What the task asks:
Return exactly the listing's lines, from its first line to the line holding "Why this movie was taken", ends included.

Dataset extract:
----------
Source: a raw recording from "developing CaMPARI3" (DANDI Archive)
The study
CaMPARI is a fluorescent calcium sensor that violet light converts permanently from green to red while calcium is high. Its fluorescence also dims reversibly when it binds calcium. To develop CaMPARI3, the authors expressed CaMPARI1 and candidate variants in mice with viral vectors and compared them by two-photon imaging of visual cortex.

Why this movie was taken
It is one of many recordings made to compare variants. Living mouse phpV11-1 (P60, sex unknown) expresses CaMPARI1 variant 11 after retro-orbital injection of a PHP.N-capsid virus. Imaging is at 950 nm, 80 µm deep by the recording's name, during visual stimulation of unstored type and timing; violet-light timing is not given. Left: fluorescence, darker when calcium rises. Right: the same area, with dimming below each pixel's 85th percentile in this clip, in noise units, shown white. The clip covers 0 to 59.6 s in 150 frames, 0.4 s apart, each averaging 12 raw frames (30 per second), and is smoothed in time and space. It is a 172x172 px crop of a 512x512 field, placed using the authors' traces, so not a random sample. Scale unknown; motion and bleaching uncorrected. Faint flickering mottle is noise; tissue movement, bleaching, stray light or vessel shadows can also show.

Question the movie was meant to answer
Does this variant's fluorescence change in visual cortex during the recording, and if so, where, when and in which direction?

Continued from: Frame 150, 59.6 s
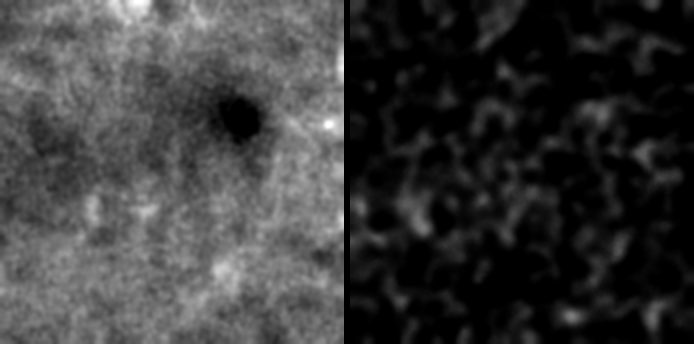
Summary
In visual cortex, spikes and synaptic drive let calcium into neurons, and pumps and internal stores then remove it. CaMPARI1 variant 11 dims while it holds calcium and brightens on release, so activity should appear as darkening that recovers. The field is probably layer 1 neuropil, a dense mix of dendrites and axons around what is likely a penetrating vessel, with a few cell bodies that show as bright rings around dark nuclei.

The tissue began near rest. Fluorescence fell about 2% across the whole field at about 12.8 s and mostly came back within 2 s. From 18.4 s one small ring-shaped cell below and to the left of the vessel dimmed sharply; it was darkest at 19.2 to 19.6 s, kept about two thirds of its dimming at 20.4 s, and was at rest by 22.0 s. This was probably a calcium transient in one cell body.

Weak shared dimming returned near 27, 36 and 38 s, and in changing patterns through much of 42 to 59.6 s. The cells held their positions and the tissue stayed equally sharp, so movement is not shown; shared activity, light level and slow bleaching remain possible. No second strong local response appeared.

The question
The movie answers this partly. Variant 11's fluorescence does change: one small cell below and to the left of the vessel became darker, the direction expected for rising calcium, from 18.4 to about 21.5 s, and then recovered. Its bright rim lost about 16% of its measured fluorescence and the opposite rim about 9%. Frame 19.6 s shows it best, against near-noise at that site at 0.0 s and no comparable signal at 36.0 or 50.0 s. The broad dimming, as at 36.0 and 59.6 s, cannot be separated from changes in collected light, bleaching or noise. Without stimulus times, the transient cannot be tied to vision, although CaMPARI1 does dim during visual stimuli in some neurons of mouse visual cortex (PMC9871923). The field lost about 1.5% of its green between the first 11 s and the last 38 s, which slow bleaching could explain; the active cell regained its brightness after its event, so photoconversion is not suggested, but there is no red channel here. One crop, chosen from the authors' traces, cannot rank this variant.

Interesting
1. The active site had a core and a lobe on opposite sides of a dark centre. They dimmed and recovered over nearly the same frames, as the cytoplasm around one nucleus would; a ring-shaped cell in another mouse with this variant, at the same depth, dims in the same way. I am fairly confident that it is one cell body, less so of its type. A depth stack with sparse labelling would test this.

2. The cell responded strongly once and then stayed quiet for about 38 s, apart from a faint dip near 48 s that is no larger than noise elsewhere. It could be a rarely firing neuron, a selective visual response, or a sensor that misses smaller events. The lack of a strong repeat is clear; the reason is unknown. Repeated, timed stimuli with a second calcium sensor or electrical recording would separate these.

3. Weak field-wide dimming came in spells, about 19 to 28 s, 46 to 52 s and after 56 s, on a slow overall decline. Changes in arousal could raise shared activity, but the sensor-poor vessel gap tended to dim along with the tissue, which favours light level, and my confidence in a neural cause is low. Tracking pupil size and running, with a calcium-insensitive reference protein, would test it.
----------
Result of this task:
Source: a raw recording from "developing CaMPARI3" (DANDI Archive)
The study
CaMPARI is a fluorescent calcium sensor that violet light converts permanently from green to red while calcium is high. Its fluorescence also dims reversibly when it binds calcium. To develop CaMPARI3, the authors expressed CaMPARI1 and candidate variants in mice with viral vectors and compared them by two-photon imaging of visual cortex.

Why this movie was taken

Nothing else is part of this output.